In this picture Margaret looks rather doll-like. We can see little of her character beyond her beautiful but stiff dress, and the many props – songbook, parrot and instruments – which surround her. However, appearances do not tell the whole story! Margaret had a strong personality, considerable intellect, and an interesting later history. Her grandfather, William Paston, who probably commissioned this painting, left her £4000 in his will as a dowry. This was a vast sum for the time. At a period when most girls’ marriages were arranged entirely by their parents, this financial independence allowed Margaret to do something very unusual indeed: to choose her own husband. She chose a high-ranking Venetian diplomat, Girolamo Alberti di Conti. Her parents, Robert and Rebecca Paston, disapproved: Girolamo was an Italian Catholic, and they wanted an English nobleman for their daughter, the kind of man who would elevate the family’s social status. But Margaret married Girolamo in London in 1673, leaving England for good in 1675. Her parents seem never truly to have forgiven her, nor to have seen her again.
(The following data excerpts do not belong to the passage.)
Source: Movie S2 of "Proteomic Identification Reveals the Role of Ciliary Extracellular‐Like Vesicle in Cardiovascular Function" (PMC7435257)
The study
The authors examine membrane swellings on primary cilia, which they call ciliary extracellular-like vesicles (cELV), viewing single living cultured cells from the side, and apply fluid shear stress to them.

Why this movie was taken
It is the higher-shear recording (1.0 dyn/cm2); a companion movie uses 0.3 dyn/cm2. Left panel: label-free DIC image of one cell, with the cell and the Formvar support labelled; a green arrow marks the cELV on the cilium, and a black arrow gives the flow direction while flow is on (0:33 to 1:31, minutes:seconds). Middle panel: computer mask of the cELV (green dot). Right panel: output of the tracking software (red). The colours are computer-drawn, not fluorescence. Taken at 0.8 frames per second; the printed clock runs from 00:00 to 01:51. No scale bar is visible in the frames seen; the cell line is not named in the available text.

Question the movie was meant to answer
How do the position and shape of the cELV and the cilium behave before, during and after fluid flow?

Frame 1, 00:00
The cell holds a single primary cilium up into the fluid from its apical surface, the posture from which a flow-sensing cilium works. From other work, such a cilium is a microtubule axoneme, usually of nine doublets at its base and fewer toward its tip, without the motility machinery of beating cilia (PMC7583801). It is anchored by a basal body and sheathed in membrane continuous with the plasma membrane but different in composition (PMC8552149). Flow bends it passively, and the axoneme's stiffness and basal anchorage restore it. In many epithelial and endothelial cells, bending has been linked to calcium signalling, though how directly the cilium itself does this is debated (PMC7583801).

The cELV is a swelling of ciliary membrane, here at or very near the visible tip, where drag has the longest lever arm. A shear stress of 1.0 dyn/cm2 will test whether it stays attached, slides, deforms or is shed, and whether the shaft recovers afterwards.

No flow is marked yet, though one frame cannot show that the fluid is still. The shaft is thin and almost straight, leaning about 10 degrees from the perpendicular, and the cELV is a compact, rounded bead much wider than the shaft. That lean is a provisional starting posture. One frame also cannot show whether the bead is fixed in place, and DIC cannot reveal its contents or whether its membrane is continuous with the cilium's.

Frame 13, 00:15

In 2018, Michael Hunter, Emeritus Professor of History at London University, discovered a document in the Wellcome Library. It was a notebook written in Italian by Margaret in the 1680s, listing numerous pharmacological and alchemical recipes. Robert Paston was a keen alchemist, who had his own laboratory, but from the notebook it becomes clear that Margaret maintained her own alchemical workshop in Venice. Robert is mentioned in her book, along with his various scientific experiments undertaken at ‘casa Paston’, which must mean Oxnead Hall. Since Margaret left Norfolk aged only twenty-one and had almost no later contact, one can only conclude that she had assisted her father in his laboratory, and was thus involved with science herself from a young age.
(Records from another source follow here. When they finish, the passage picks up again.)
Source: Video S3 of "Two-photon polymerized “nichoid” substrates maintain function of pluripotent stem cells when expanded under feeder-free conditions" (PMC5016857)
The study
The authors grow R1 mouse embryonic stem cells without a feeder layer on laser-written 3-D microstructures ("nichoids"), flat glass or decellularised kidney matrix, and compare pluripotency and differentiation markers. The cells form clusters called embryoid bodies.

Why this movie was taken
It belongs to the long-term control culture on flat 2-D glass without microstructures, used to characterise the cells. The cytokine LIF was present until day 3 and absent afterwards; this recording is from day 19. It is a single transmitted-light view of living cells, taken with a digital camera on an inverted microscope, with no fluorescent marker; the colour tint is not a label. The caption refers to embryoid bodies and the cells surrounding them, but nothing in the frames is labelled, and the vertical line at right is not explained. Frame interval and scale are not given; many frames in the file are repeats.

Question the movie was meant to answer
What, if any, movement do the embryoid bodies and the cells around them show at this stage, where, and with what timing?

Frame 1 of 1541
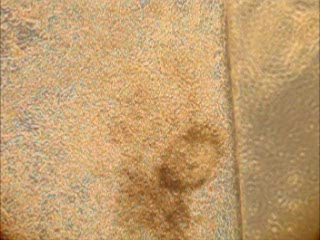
These mouse embryonic stem cells have had sixteen days without LIF, the cytokine that holds them pluripotent through STAT3, so by day 19 many have probably left the stem-cell state. In other embryonic stem cell cultures, LIF withdrawal lets clusters form the three germ layers. Some mesodermal cells become cardiomyocytes, where pacemaker-like depolarisation triggers calcium release and actomyosin shortening, and gap junctions spread the beat to their neighbours. The recording can test whether anything here moves, whether the embryoid body and surrounding cells move together, and whether the rhythm is regular. Rhythmic local shortening would point to cardiac-like cells, while slow drift would suggest migration or stage movement.

At this moment the culture is crowded. On one side of the line, which is probably the glass edge, cells form a nearly continuous, granular layer. Within it, an embryoid body stands out as a dense rim around a paler centre, joined to another dense mass; thick, piled-up tissue absorbs and scatters more light. The pale centre may be a fluid-filled cyst, common in older embryoid bodies, or simply thinner tissue. Beyond the line, smaller rounded bodies lie more sparsely, beside a broad, pale, wrinkled patch that may be another cell sheet. One still frame cannot show beating, and without markers the cell types remain unidentified.

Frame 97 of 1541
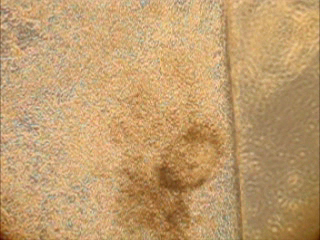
The cell layer beside the embryoid body is beating: it contracts and recoils around frame 34, rests, and is at the height of a second contraction now. In each beat, cells from all around converge on a focus in the layer close to the embryoid body's edge, then return to the same places. The moving area is about two embryoid-body lengths across, while the shift itself is only about a hundredth of that length. Convergence from every side, with full recovery, is what active shortening in an attached, elastic sheet produces; migration would accumulate, and stage movement would carry everything together. The line stays put, and so do most of the sparse bodies beyond it, though a few small ones drift.

The embryoid body is not still. Its side facing the focus is drawn toward it with each beat, and its far side moves much less, as expected if junctions or shared matrix pass on a pull from outside; weak shortening within its near wall is also possible. Cardiomyocytes are the likeliest source, since mouse embryonic stem cells form compact beating syncytia driven by spontaneous calcium release (PMC6297156), but no marker identifies them here. The two beats peak about 63 frames apart, and a single interval cannot show whether the rhythm is regular.

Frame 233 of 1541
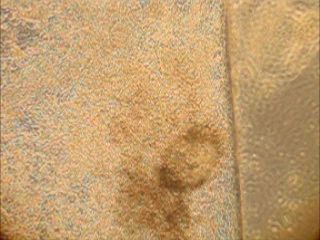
The cells beside the embryoid body relax from the previous beat, then contract and recover twice more, with peaks near frames 142 and 196, and are at rest in the current frame. Each time they converge on the same focus and return to the same arrangement, so a fixed group of contractile cells is pulling on an elastic, attached layer. Successive peaks are about 45 and 54 frames apart, so the beat is repetitive but its interval varies. The contraction itself is brief, about seven frames at half height, and the tissue spends most of each cycle relaxed.

If these are cardiomyocytes, the rest phase is when calcium is pumped back into stores, actomyosin releases and the membrane drifts toward its next threshold. The nearly equal size of the beats suggests that each impulse recruits the whole group, as in a gap-junction-coupled syncytium.

The embryoid body's rim and dense lower lobe shift in step with the layer, within the three-frame sampling, and recover with it. This fits passive tugging from the neighbouring focus, although weak shortening within its wall cannot be excluded. The field beyond the line shows no such rhythm, which argues against focus or compression as the cause.

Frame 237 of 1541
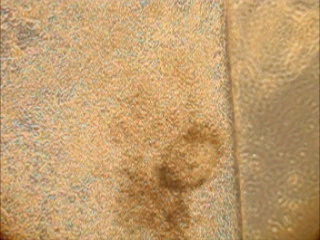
The next beat begins here, in the cell layer beside the embryoid body. The layer is still at rest at the start of this short interval and reaches nearly full contraction within three to six frames, about 45 frames after the previous peak. So fast and local a rise suits excitation-driven shortening, in which calcium released inside cardiomyocyte-like cells activates actomyosin throughout a coupled group, and rules out crawling or stage drift.

The embryoid body's upper rim and near wall shift toward the contracting focus at the same time, within the sampling. The simplest reading is that the contracting layer tugs the embryoid body through their attachments, with the near side moving most; active shortening in the rim could add to it. The line and the scattered bodies beyond keep their places, so a change of focus is unlikely. Relaxation has not started yet.

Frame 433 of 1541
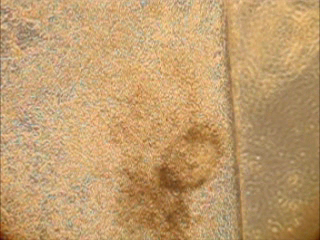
The cell layer beside the embryoid body finishes the beat that had just begun, then beats three more times, with peaks near frames 322, 370 and 430. The current frame catches it partway through relaxation from the last of these, about a third of the full displacement still remaining. Peaks are about 81, 48 and 60 frames apart, so the pacing is clearly uneven, while the size of each contraction barely changes. Variable intervals with constant strength point to a variable pacemaker driving a fully recruited group of cells, rather than to patches of cells dropping in and out. Clusters of cultured cardiomyocytes can likewise keep large fluctuations in beat interval (PMC8178324).

The embryoid body's rim, wall and dense lobe are drawn toward the focus and released with every beat, so tissue around the focus is mechanically linked. After each beat the layer and the embryoid body return to where they were, with no sign of migration, spreading or cyst collapse, which would leave a lasting change. The area beyond the line shows no matching pulses, so compression or focus does not explain the movement.

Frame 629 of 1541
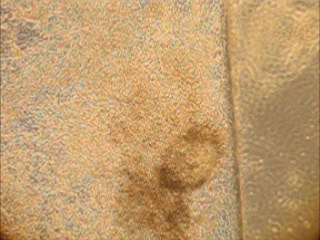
The layer beside the embryoid body relaxes, then beats four more times, with peaks near frames 487, 526, 571 and 613, and is at rest in the current frame. Intervals of about 57, 39, 45 and 42 frames make this a faster and steadier run than the stretch before it. The contractions keep their size and their focus, so the pacing has changed without any obvious change in how many cells take part or how hard they pull. In cardiomyocytes, small changes in pacemaker current or calcium release could shorten the wait between beats this way. The embryoid body follows each beat, pulled mainly on its side nearest the focus, and both tissues come back to the same form, so they remain firmly attached.

Beyond the line, several small bright bodies creep slowly away from the embryoid body, at different speeds and without reversing, while the rounded bodies around them and the line stay fixed. They are probably loose dead cells or fragments carried by a weak current in the medium, since steady one-way drift lacks the recoil of contraction. Crawling by live cells is possible but less likely, because none shows visible spreading or protrusions.

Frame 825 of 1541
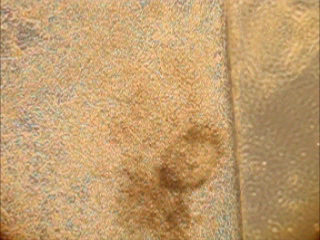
The layer beside the embryoid body beats three times, with peaks near frames 688, 754 and 805, and is relaxed in the current frame. The waits lengthen to about 75 and 66 frames before shortening to 51, while each contraction stays full-sized. A slower stretch with undiminished strength suggests that the pacemaker is firing less often, rather than that the contractile cells are tiring or uncoupling. The embryoid body's near wall and lower lobe are tugged toward the focus and released with each beat, and the tissue returns to its resting form, so there is no net spreading, migration or cyst collapse.

Beyond the line, the small bright bodies continue their one-way drift, untouched by the beats. The one farthest from the line travels about three and a half times as fast as the one nearer it, while the rounded bodies around them stay fixed. Such unequal, unreversed motion suits loose dead cells or debris carried by slow flow in the medium, perhaps at different heights above the surface, where drag differs. Pulling by the contracting sheet would instead move attached neighbours together and let them recoil.

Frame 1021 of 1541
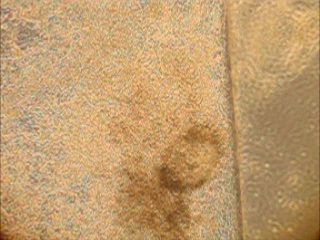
The layer beside the embryoid body waits about 87 frames, the longest pause so far, then beats near frames 892, 952 and 1000 and is relaxed in the current frame. The first contraction after the pause is full-sized, and the next two follow after about 60 and 48 frames. The pause therefore looks like a late or missed impulse rather than failing contraction. In cardiomyocyte-like cells this could come from slow diastolic depolarisation or from an impulse that failed to spread; without calcium or voltage recording the two cannot be separated. The embryoid body's near wall, rim and lobe move with each of the three beats and recover, still most on the side facing the focus.

Beyond the line, the slower bright body edges a little farther away from the embryoid body, while the faster one, already at the border, has left view. Their continued one-way travel still fits loose debris in a weak current, unlike the layer's repeated shortening and return.

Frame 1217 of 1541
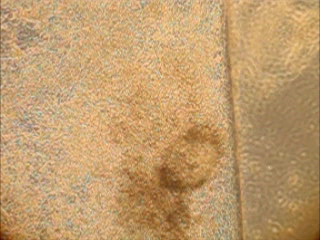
The layer beside the embryoid body beats three times, with peaks near frames 1060, 1120 and 1165, and a fourth contraction is just starting in the current frame, with the layer about a quarter of the way into its displacement. Peaks about 60, 60 and 45 frames apart make this one of the steadier stretches. The same cells converge on the same focus each time and return to the same resting pattern, so the contractile group has kept its place and its attachments through many cycles. Cardiomyocyte-like cells would do this through repeated calcium release and actomyosin shortening, with neighbours stretched and then recoiling.

The embryoid body's rim, near wall and lower lobe are pulled slightly with each beat. Movement fading across the embryoid body, away from the focus, still suggests that it is mostly a passive load. Beyond the line, the slower bright body edges farther away without reversing, as expected of loose debris in a weak current.

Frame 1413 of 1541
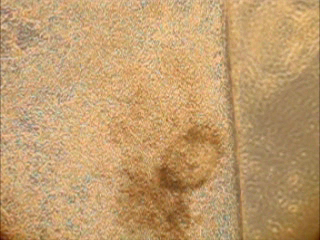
The layer beside the embryoid body is in a faster run: the contraction that had just begun peaks near frame 1219, and four more follow near 1264, 1303, 1342 and 1384. Intervals of about 45, 39, 39 and 42 frames are short and even, and the layer is relaxed again in the current frame. So the same tissue can hold a fairly steady rhythm for several beats as well as skip about. Drift in pacemaker rate would explain this, as would two competing pacemaker sites, but nothing here shows where an impulse starts: layer and embryoid body move together within the three-frame sampling.

Contractions remain close to full size even at the shortest intervals, so relaxation and calcium reuptake are apparently complete enough before the next beat. The embryoid body is tugged and released each time, and neither tissue shows net spreading, migration or cyst collapse. Beyond the line, most rounded bodies stay fixed, which again argues against stage movement.

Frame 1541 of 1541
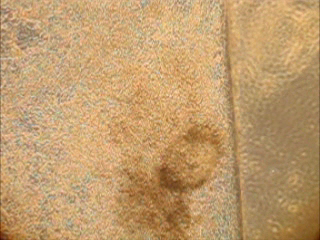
The layer beside the embryoid body beats twice more, near frames 1429 and 1507, about 45 and then 78 frames after the preceding peak, and ends the recording relaxed. Faint textural change in the last frame is spread over the field and lacks the convergence of a beat. The embryoid body follows both contractions and recovers, and the tissue finishes where it started, so nothing shows migration, spreading or cyst collapse. Beyond the line, the slow bright body drifts on and grows fainter, perhaps leaving focus, among rounded bodies that stay fixed.

Across the whole movie the layer beats 28 times at nearly constant strength, about every 54 frames on average, with intervals from 39 to 87. A compact group of electrically coupled, cardiomyocyte-like cells with an uneven pacemaker best explains a movement this repeatable, brief and local. The embryoid body takes part, most on its side facing the focus, so it is probably pulled rather than driving the beat. Without markers the cells' identity stays an inference, and without a known frame interval the rate cannot be given in beats per minute.

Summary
By day 19, sixteen days after LIF withdrawal, these embryonic stem cells have produced tissue that beats on its own. Cells in the layer beside the embryoid body converge on a focus close to its edge, then recoil to the same places, 28 times between frames 1 and 1541. Each contraction is brief, about seven frames at half height, nearly constant in size, and moves cells by about a hundredth of the embryoid body's length over an area about two such lengths across. The embryoid body is drawn toward the focus in step, most on its near side. Beats come about every 54 frames, but unevenly, with slow stretches and faster, steadier runs. The likeliest cause is a coupled group of cardiomyocytes, in which depolarisation releases calcium, actomyosin shortens and junctions pull neighbours until the attached layer recoils; mouse embryonic stem cells are known to form such beating syncytia (PMC6297156). There is no net spreading, migration or cyst collapse. Beyond the line most rounded bodies stay fixed, while a few small ones drift one way, probably as loose debris.

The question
The movie answers it for movement, place and relative timing. The cells around the embryoid body beat spontaneously throughout, strongest in the layer next to it, and the embryoid body moves with every beat, less and probably passively. Layer and embryoid body move together within the three-frame sampling, so no direction of spread can be read. Onsets are 39 to 87 frames apart (mean 54, standard deviation 13), so the rhythm is persistent but irregular. Pauses such as those before frames 322, 688, 892 and 1507 alternate with even runs such as frames 1219 to 1384. The line and the field beyond it do not pulse, which excludes stage movement, focus and compression as the cause. The true rate is unknown because the frame interval is not given, and cardiac identity is strongly suggested but not shown.

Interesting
First, the contraction centres outside the embryoid body, and displacement fades about fourfold from its near to its far side. Cardiomyocytes may have formed in or beneath the outgrowth, with the embryoid body as a load. I am confident of the pattern and moderately confident that the embryoid body is passive. Calcium imaging with later troponin T staining, or cutting the layer from the embryoid body, would test this.

Second, the interval varies by about a quarter while strength barely changes. This points to a variable pacemaker or occasional missed impulses feeding a fully coupled group. Other glass cultures in this study beat too: one at day 20 varies by only about 8% between beats, while another, also at day 20, includes a pause about three times its usual interval. Irregularity therefore differs between cultures. Cardiomyocyte clusters elsewhere also keep sizeable interval fluctuations (PMC8178324). Voltage imaging and blocking the pacemaker current with ivabradine could find the source.

Third, the embryoid body keeps a pale centre inside a dense rim through every beat. This could be a fluid-filled cyst, as embryoid bodies can cavitate (PMC7599659), or merely thinner tissue. The form is clear; its interpretation is uncertain. Optical sections and a dye-exclusion test would distinguish these.

Further research is needed to learn more about Margaret’s life in Venice, but this fascinating discovery adds greatly to our knowledge. Few seventeenth century women would have done what Margaret did, or have had the opportunity. (We should also remember that a woman not from the upper classes who practised alchemy and medicine at this date was more likely to be accused of witchcraft than anything else, but that’s another story!) Nonetheless, in Women’s History Month, it does make us think about just how much we do not know about the women of the past. The further back we go in time, the less information we are likely to have beyond formal, posed portraits. Evidence on a par with Margaret’s notebook is very rare, but now that we have it, it adds hugely to our understanding of this one woman, bringing her to life across four centuries.